▶ [Your task] Using the records below, write out again exactly the lines that begin at the line containing "Do GFP-CLTA distribution" and end at the line containing "Frame 4, 18 h", and no other lines.

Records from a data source
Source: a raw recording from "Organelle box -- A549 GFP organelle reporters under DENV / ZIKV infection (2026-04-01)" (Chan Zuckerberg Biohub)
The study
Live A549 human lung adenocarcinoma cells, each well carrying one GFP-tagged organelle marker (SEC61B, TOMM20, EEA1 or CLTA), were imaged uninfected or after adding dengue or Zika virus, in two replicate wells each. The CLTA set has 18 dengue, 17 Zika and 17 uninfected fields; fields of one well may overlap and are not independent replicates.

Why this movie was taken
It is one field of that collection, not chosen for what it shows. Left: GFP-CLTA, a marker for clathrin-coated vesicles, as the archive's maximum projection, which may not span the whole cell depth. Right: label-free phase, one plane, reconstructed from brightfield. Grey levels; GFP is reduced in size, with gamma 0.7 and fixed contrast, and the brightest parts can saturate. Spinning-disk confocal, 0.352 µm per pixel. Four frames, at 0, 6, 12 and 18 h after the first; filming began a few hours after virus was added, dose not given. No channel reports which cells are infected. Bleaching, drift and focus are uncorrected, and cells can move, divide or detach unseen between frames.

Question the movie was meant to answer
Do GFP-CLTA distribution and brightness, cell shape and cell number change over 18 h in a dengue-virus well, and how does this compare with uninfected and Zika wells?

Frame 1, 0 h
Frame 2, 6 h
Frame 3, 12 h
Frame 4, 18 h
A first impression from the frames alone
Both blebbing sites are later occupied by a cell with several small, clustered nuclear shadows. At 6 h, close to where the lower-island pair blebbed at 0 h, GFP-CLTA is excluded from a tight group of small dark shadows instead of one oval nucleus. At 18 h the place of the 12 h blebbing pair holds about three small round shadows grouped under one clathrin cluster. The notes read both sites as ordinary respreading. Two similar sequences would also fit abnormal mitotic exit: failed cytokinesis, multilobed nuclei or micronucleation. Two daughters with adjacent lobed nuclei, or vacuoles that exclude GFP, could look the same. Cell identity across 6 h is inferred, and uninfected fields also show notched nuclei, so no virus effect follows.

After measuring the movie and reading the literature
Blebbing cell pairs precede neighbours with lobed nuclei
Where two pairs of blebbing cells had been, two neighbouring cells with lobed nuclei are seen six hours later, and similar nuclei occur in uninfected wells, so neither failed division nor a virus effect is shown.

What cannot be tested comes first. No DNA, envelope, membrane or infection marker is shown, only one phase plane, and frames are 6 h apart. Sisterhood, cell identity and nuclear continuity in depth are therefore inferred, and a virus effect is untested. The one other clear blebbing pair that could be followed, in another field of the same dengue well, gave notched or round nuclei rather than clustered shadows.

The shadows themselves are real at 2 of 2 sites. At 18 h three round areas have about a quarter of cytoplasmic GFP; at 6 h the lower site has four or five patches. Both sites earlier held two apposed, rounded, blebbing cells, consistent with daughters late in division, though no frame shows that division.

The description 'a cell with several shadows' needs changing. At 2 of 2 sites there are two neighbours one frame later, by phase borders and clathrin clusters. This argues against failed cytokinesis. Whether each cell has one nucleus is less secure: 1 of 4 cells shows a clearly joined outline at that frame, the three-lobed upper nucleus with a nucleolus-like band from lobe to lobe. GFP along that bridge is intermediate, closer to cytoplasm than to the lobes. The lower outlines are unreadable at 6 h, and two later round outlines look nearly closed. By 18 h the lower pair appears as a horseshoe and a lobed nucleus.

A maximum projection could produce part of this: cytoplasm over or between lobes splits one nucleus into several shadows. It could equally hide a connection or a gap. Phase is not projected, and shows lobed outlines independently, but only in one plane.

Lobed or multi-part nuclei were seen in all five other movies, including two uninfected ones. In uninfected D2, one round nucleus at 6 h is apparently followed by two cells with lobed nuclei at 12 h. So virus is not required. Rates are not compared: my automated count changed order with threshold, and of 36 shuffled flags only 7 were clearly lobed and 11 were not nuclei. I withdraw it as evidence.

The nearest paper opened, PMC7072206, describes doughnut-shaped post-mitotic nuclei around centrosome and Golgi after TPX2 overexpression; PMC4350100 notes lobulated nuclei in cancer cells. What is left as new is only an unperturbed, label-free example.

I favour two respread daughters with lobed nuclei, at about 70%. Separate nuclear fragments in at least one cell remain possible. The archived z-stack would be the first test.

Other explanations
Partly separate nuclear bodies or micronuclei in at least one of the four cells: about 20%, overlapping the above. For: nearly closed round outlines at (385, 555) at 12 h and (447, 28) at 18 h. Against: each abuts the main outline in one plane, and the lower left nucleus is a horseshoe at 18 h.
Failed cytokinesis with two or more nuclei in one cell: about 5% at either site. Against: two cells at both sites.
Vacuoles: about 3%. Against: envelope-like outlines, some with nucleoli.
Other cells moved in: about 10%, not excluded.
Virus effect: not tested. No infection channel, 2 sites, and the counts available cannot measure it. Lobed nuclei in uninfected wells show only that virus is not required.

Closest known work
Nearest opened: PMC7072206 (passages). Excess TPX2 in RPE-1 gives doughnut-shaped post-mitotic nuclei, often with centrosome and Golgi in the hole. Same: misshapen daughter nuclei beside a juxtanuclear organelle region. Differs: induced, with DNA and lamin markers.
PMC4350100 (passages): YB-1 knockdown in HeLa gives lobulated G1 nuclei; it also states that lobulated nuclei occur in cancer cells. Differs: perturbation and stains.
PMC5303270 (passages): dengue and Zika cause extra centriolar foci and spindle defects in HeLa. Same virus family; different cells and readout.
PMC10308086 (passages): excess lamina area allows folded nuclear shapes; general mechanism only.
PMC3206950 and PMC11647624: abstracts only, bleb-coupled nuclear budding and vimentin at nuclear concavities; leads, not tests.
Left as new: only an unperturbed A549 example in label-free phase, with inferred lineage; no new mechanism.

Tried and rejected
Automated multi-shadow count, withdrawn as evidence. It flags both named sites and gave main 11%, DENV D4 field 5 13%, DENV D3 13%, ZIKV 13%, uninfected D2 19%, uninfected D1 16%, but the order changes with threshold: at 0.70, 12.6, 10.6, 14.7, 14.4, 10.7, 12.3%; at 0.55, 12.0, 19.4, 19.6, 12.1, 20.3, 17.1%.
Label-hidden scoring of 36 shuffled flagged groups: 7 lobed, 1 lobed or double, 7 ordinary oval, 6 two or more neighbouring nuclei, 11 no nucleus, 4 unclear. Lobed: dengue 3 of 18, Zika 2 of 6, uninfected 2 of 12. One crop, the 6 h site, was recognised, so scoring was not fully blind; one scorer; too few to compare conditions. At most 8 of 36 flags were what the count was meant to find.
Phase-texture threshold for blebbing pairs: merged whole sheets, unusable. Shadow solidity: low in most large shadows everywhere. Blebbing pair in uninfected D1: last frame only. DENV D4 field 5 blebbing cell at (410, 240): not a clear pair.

▶ [Written response]
Do GFP-CLTA distribution and brightness, cell shape and cell number change over 18 h in a dengue-virus well, and how does this compare with uninfected and Zika wells?

Frame 1, 0 h
Frame 2, 6 h
Frame 3, 12 h
Frame 4, 18 h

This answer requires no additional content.